A. Western blot with an anti-GC1 antibody showing a low level of GC1-GFP in a stable line and a much higher level in a transiently transfected culture; GC1 is not present in un-transfected cells. GC1-GFP is at a higher molecular weight because of the in frame fusion of GFP. Lanes are equally loaded at 150 μg protein per lane. B. IC showing that antibodies to GC1 (green) co-localize with acetylated-α tubulin (red) in apical sensory cilia. Merged images are on the right. Bars equal 8 μm. C. GC1 and acetylated-α tubulin co-localization similar to B except at a higher magnification of an especially long sensory cilium. Bars equal 4 μm.
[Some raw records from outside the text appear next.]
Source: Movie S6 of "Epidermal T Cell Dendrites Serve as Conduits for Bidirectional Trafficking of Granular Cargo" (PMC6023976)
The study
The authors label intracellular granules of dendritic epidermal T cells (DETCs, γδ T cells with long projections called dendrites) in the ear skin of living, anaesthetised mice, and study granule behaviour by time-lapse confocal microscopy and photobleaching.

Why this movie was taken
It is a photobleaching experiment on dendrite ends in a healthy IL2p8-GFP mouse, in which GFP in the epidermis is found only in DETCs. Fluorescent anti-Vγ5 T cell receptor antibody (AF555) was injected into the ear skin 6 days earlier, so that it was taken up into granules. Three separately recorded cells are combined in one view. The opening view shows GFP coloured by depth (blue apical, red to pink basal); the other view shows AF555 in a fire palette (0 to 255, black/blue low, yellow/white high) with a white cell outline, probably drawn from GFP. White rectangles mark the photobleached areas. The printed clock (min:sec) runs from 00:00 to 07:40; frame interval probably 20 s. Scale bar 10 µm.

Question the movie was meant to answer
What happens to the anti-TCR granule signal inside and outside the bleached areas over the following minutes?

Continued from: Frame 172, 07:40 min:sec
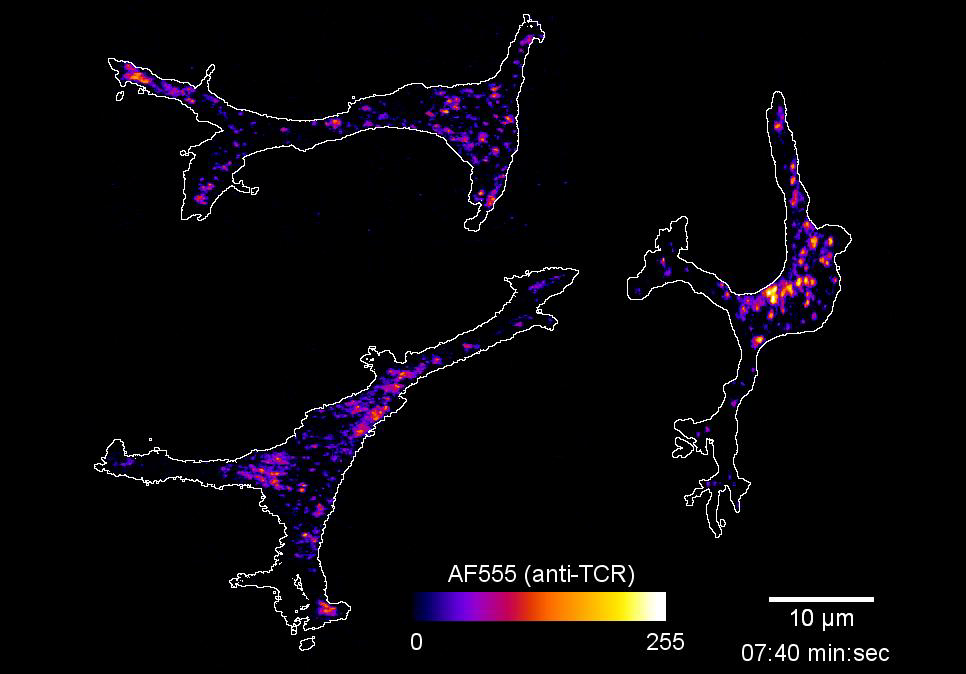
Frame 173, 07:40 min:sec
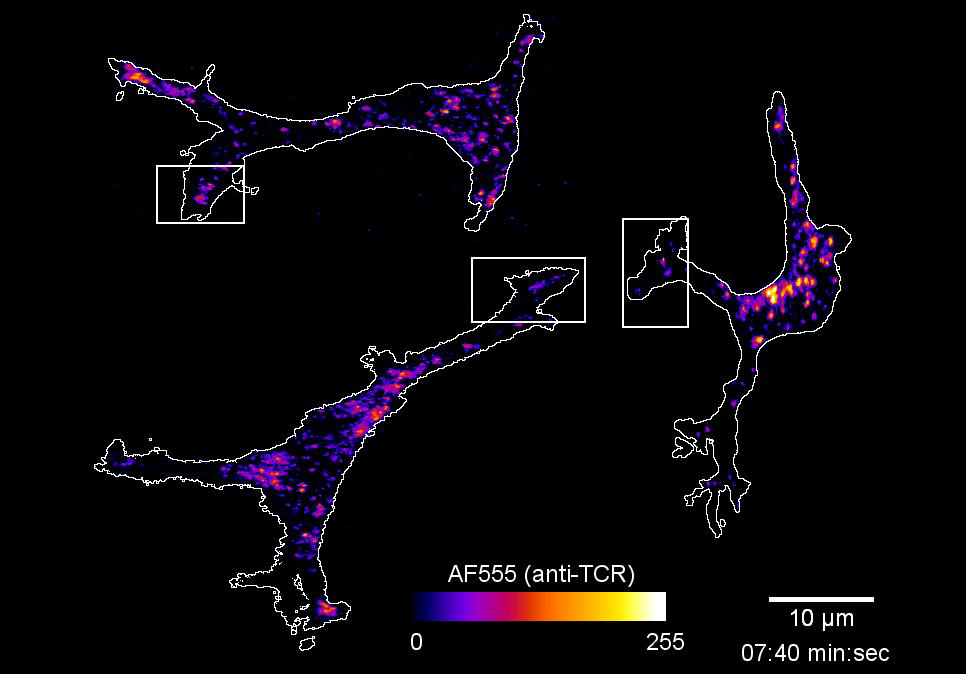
No time has passed. The clock still reads 07:40 and every granule and outline is unchanged, so the boxes now simply show which label has come back into the bleached zones.

The first cell's returned cluster lies well inside its zone, at roughly a quarter of the label bleached there, which confirms that AF555-labelled granules can repopulate an end, though its untreated sister branch remains brighter. The mid-depth cell has regained only about a twentieth, one moderate spot and a few dim puncta. Its nearest bright granules now sit about 3 µm back at the dendrite base, across an almost empty neck, so fewer sources lie close by. The sparse end holds a dim streak of label, but it began with few granules and swung from about half to a quarter of its original level in the last minute, so its final value says little by itself.

All three endings still lie largely within their original zones, as anchored dendrites should. Overall, recovery is partial, which fits slow exchange along the shaft with some retention at tips, but a shortage of arriving granules would look similar; bleached residents remain invisible, so their retention is inferred.

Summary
Dendritic epidermal T cells survey keratinocytes through dendrites and store internalised Vγ5 receptor in granules, which at 00:00 crowd some apical ends. By 00:20, bleaching had removed nearly all AF555 label from three dendrite ends, two strongly apical and one at mid-depth, but left the dendrites intact. Labelled granules moved both ways in the shafts behind them, including one inward run of about 2 µm per 20 s from 03:20 to 04:00, probably motor-driven. The first cell's bleached branch gained a weak cluster from 03:20, which weakened, reappeared at 05:00 and dispersed, then held a stronger group from 06:40 to 07:40. The sparse mid-depth end gained and lost label repeatedly. The mid-depth cell's apical end regained only a moderate spot and dim puncta. The bleached ends changed outline but stayed in place. This fits slow, intermittent exchange with the rest of the cell, with arrivals often lost and sometimes retained.

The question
The movie answers this mostly. Inside the bleached areas, signal falls to about 0 to 4% of its starting level at 00:20 and returns incompletely and unequally: to about a quarter by 07:40 in the first cell, about a twentieth in the mid-depth cell, and between roughly a tenth and a half in the sparse end, which began with few granules and swings from frame to frame. Outside, total label stays within about 10% of its starting level while granules move and regroup, so general bleaching is excluded. The first cell's sister-branch granules are not strictly parked: they form a chain at 05:40, and the main cluster finishes about 3 µm nearer the tip. Rapid free mixing is therefore unlikely. Slow return is not proof of a special anchor at the tips: in the companion recording of bleached cell bodies (Movie S8), label also came back to only about 5 to 10% by 10:20. Bleached residents are invisible, depth movement can change brightness, and levels read from a display palette in three cells cannot give an exchange rate.

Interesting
First, the cell with the sparse bleached end keeps a small bright cluster at one untreated apical ending in every AF555 frame, while another apical ending stays nearly empty. Individual contacts may capture granules to different degrees. Persistence is clear; unchanged membership is not. Photoconvertible granule labels with a receptor-signalling marker would test this.

Second, granules in that cell's long dendrite enter the bleached end and leave it again within a minute or so, and the inward run suggests retrograde transport, perhaps carrying receptor toward degradation. I am moderately confident of the run, which rests on two clear steps, and less of its purpose. Faster volumetric tracking, microtubule or dynein inhibition and a lysosomal marker would help.

Third, the mid-depth cell's long dendrite, which runs through the middle layers, shortens by about 3.5 µm after 00:20, with its distal granules ending closer to the body, while its bleached apical end stays put to within about 0.5 µm. Anchoring may depend on contact. Confidence is moderate, since focal drift is possible; full-depth imaging alongside labelled keratinocyte contacts would test it.

Single label IC with an anti-GFP antibody and counterstaining with Hoechst (not shown) indicates that most cells make cilia containing GC1-GFP.

Fig. 9. MRJ Knockdown reduces GC1-GFP in sensory cilia

A. Western blot of lysates from three IMCD3 cultures all expressing GC1-GFP; shRNA control (Con Vec), shRNA knockdown vector (MRJ Vec) on right compared to control (Con Vec, left) or No Vec (middle). Blotting antibodies are on left. B. IMCD3 cells were stably co-transfected with the GC1-GFP plasmid and the MRJ shRNA negative control plasmid. GC1-GFP (green) co-localizes with cilia labeled with anti-acetylated-α tubulin (red); merged images are on right. Bars= 8 μm. C. IMCD3 cells as in B except that they were co-transfected with the expermental MRJ shRNA (M1); this was the same transfection illustrated on right in A. Real-time RT-PCR of MRJ mRNA showed that MRJ mRNA was reduced 70% in the experimental group compared to the control (not shown). In the knockdown group very little GC1-GFP is detected in cilia; it is expressed as seen in the positive diffuse staining in B (left and right) and in the western blot in A. Bars= 8 μm. D. Higher power images showing GC1-GFP (green) and acetytylated-α tubulin (red) in controls (Con on left) and shRNA treated cultures (right). Bars = 4 μm.

Fig. 10. Conceptual models for the role of MRJ/HSC70 in binding of GC1 to the IFT particle

The two models are functionally equivalent, but differ in that HSC70 is constitutively present on the IFT particle and also interacts with GC1 in A. In B MRJ recruits HSP70 to the IFT particle. Although we have not studied direct HSC70 or GC1 binding, the fact that HSC70 co-IPs with IFT proteins under all conditions used in this study favors model A. Although both GC1 and RHO are present in IFT cargo complexes, the models include GC1 only because we have demonstrated direct binding between the GC1 and MRJ. The fact that RHO was not present in GST-bMRJ assays that readily identified GC1 suggests that the mode of interaction of RHO with the IFT complex is independent of MRJ.